Слова и буквы были размазаны слезами. Бабуся, читая эти строчки, всё понимала, искренне жалела девчат. Писать правду о немецком рабстве было опасно - военная цензура могла сообщить о настроении автора в гестапо. Я снял с конвертов марки с портретами Гитлера и проколол ему глаза. Вот и всё, что мог сделать десятилетний ребёнок. Думаю, письма несчастных пленниц дошли до их родителей, а эти марки сохранились у меня до сих пор, и когда я просматриваю альбом с марками, то вспоминаю страшную участь советских рабынь в фашистской Германии...
В марте 1944-го у ворот нашего дома остановилась военная машина, из которой вышли два солдата в защитных пилотках и офицер в мундире, в красных петлицах с пятиугольными звёздочками - его форма чуточку была похожей на одежду красного командира. Детвора сразу же окружила их. Между собой они разговаривали на знакомом мне языке, и офицер, узнав от меня, что моя бабушка разговаривает по-чешски, зашёл в нашу квартиру, но быстро вышел, сел в машину, и они уехали. Потом бабуся рассказала, что это был словацкий офицер, который спрашивал, как найти партизан. Офицер пытался установить связь с одесскими партизанами, но бабушка ничего не знала об их существовании, хотя и сказала, как им проехать в Усатово. После окончания войны мы узнали, что это была разведка словацкого запасного полка, находившегося в Одессе в составе оккупационных войск.

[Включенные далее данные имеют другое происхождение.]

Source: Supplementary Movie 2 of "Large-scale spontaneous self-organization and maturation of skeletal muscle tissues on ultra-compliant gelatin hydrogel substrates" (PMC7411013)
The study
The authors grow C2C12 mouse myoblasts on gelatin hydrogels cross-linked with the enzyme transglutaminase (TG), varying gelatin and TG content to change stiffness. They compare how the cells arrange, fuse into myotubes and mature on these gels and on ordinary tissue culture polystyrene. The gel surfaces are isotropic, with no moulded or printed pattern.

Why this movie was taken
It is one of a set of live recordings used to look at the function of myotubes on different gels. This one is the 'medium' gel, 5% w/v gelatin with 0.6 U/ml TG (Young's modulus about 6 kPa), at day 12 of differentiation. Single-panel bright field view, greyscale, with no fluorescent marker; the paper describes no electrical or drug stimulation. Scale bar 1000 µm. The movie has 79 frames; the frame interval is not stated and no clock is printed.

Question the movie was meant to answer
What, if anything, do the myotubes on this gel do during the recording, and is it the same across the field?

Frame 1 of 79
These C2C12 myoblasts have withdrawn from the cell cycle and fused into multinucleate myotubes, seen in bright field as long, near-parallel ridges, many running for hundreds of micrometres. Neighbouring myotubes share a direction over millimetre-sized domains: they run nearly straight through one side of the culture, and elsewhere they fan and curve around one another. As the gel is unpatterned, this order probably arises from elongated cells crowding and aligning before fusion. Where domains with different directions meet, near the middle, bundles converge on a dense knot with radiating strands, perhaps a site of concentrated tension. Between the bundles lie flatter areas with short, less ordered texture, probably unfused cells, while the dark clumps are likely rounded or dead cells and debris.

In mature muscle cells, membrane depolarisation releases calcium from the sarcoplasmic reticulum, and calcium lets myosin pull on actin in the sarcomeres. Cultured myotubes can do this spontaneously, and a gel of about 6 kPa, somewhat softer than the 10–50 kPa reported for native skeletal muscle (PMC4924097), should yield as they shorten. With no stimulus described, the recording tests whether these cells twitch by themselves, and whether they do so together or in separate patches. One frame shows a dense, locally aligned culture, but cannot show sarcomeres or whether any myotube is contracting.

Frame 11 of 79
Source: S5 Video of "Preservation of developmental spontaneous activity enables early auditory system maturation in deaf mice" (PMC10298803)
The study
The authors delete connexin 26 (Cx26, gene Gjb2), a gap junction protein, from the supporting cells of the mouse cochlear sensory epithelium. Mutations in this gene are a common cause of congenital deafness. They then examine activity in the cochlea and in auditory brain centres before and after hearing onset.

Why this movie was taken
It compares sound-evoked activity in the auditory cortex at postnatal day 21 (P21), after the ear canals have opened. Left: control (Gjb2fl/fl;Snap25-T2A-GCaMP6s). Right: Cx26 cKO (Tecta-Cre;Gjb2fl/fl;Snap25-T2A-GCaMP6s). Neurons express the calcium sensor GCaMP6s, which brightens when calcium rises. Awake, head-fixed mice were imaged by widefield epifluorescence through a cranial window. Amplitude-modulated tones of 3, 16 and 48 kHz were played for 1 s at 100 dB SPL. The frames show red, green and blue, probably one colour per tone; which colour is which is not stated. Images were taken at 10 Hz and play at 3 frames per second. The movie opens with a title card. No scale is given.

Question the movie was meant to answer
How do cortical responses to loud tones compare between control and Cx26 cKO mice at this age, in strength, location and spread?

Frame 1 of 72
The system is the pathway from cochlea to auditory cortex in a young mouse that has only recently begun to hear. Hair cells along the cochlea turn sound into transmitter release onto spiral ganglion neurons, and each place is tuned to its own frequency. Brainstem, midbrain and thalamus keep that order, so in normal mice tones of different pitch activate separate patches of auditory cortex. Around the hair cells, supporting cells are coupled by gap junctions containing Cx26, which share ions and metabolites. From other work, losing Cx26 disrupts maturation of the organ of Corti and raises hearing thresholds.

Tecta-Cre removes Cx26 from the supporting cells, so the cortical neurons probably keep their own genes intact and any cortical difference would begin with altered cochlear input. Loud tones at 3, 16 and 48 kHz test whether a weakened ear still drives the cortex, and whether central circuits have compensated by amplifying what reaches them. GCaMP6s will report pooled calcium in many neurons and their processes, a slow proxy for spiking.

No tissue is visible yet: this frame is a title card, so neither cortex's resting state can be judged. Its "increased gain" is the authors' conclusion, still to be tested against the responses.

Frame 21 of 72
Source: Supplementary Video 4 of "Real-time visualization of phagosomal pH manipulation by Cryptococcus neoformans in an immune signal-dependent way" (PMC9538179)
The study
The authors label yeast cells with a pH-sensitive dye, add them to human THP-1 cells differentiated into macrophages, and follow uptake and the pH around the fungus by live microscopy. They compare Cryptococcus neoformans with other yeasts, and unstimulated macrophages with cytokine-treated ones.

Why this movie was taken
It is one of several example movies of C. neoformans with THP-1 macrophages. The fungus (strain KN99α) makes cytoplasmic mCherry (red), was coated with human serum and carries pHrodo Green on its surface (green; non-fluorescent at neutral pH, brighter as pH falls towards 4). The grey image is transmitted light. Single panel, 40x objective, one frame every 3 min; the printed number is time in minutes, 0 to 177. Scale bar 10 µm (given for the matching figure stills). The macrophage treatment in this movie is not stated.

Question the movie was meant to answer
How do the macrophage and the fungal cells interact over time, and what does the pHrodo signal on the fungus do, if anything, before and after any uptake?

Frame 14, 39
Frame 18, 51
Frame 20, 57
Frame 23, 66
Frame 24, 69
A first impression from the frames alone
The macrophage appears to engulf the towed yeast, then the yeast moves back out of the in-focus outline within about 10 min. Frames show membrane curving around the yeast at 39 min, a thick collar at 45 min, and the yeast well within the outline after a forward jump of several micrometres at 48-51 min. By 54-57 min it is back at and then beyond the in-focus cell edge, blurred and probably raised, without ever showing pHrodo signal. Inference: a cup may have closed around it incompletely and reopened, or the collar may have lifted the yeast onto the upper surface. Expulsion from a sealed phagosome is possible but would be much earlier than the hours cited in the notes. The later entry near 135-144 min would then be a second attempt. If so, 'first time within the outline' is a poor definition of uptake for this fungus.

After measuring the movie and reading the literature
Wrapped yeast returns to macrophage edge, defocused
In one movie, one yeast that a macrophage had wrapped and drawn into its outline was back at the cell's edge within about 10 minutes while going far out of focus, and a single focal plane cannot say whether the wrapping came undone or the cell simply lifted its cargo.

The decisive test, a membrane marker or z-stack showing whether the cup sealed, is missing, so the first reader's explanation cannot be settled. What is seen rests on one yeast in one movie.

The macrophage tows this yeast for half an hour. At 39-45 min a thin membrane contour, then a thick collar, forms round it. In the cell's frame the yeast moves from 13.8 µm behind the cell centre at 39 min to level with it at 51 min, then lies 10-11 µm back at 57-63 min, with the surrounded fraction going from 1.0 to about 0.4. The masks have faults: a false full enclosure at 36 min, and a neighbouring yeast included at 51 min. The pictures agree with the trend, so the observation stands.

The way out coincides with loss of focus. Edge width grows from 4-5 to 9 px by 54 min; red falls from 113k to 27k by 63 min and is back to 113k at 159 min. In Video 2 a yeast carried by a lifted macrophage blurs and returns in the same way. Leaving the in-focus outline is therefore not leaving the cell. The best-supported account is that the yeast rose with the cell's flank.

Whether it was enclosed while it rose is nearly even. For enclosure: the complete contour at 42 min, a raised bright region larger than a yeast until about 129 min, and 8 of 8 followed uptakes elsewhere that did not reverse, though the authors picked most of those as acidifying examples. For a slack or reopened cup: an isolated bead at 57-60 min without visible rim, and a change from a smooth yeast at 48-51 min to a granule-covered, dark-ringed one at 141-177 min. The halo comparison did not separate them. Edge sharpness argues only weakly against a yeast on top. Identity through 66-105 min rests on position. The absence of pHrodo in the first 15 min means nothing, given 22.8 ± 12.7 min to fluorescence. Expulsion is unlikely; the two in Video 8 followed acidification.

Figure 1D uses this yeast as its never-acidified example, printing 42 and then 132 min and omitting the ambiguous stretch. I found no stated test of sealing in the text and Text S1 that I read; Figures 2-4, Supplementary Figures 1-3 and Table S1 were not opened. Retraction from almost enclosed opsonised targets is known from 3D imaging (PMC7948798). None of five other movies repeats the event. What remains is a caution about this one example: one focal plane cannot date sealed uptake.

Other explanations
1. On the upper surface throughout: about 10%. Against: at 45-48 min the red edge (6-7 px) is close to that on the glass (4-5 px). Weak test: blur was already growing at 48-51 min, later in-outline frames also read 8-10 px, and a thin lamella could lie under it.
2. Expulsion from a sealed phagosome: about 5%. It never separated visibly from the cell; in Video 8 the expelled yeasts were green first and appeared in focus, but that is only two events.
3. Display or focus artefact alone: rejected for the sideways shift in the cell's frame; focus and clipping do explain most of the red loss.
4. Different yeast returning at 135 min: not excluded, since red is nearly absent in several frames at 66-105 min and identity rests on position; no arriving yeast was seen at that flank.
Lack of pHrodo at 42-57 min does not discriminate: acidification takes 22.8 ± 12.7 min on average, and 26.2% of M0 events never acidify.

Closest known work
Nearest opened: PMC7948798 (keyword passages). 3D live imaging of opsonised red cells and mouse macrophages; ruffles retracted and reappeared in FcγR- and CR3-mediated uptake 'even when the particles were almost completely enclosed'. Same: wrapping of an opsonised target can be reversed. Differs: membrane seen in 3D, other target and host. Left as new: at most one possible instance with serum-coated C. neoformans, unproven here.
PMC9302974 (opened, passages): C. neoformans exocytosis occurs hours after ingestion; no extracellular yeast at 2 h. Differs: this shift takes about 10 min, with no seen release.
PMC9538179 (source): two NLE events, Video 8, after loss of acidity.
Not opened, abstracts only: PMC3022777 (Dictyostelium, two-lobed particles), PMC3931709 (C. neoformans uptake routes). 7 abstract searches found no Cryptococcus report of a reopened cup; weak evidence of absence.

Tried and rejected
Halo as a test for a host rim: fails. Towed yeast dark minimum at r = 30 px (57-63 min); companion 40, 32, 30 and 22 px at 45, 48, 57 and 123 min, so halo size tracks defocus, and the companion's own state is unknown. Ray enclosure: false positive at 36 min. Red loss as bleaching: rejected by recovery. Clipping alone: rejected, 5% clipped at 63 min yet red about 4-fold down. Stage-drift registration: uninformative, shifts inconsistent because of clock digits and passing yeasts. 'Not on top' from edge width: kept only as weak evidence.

В марте началась эвакуация из Одессы граждан немецкой и болгарской национальностей. На эвакуационные пункты бросились не только немцы и болгары, но и коренные одесситы, которые сотрудничали с немецко-румынской властью, имели свои магазины, рестораны, кафе и парикмахерские, а также лица с явно криминальным прошлым. Они увозили с собой невероятное количество багажа с награбленным добром, а также музейные экспонаты - картины, фарфор, ковры, музыкальные инструменты. Румынские пограничники получали от беженцев взятки в несколько тысяч марок или просто отнимали награбленное добро.
Жители Пересыпи начали скупать в открытых ещё магазинах и рынках продукты, цены на которые резко подскочили вверх. Килограмм сала стоил 100 марок, литр молока - 300 марок, пуд картошки - 150 марок. К середине марта из-за отсутствия продуктов были закрыты все лавочки, а на базарчике снова происходил обмен вещей на продукты.
Люди боялись, что немцы будут оборонять Одессу. Но, к счастью, слухи не оправдались. С 1 апреля немцы начали на улицах рвать провода воздушной связи и взрывать колодцы подземной телефонной связи. На "той стороне" немцы рвали рельсы, минировали и поджигали складские помещения, но жилые дома пока не трогали. Мы взбирались на крышу, чтобы посмотреть, в каких местах горит Одесса. Многие женщины переживали, не горит ли театр оперы и балета. На улицу выходить нельзя было, все боялись, что будут уличные бои. Верующие женщины собирались у Андронники Башкович и молили Бога о спасении.
Хорошо помню 6-е апреля 1944 года, когда отступали фашисты. Они шли гуськом, прижимаясь к стенам домов, и вдруг начали бить прикладами по нашим окнам, выходившим на улицу. Бабуся прижимала меня к себе и шептала: "Не надо бояться. Это скоро закончится".
Однако отступающие немецкие войска начали вымещать злобу на мирном населении. Мужчины призывного возраста и крепкие девушки и женщины подлежали отправке на принудительные работы в Германию. Но планы оккупантов были нарушены стремительным наступлением Красной Армии.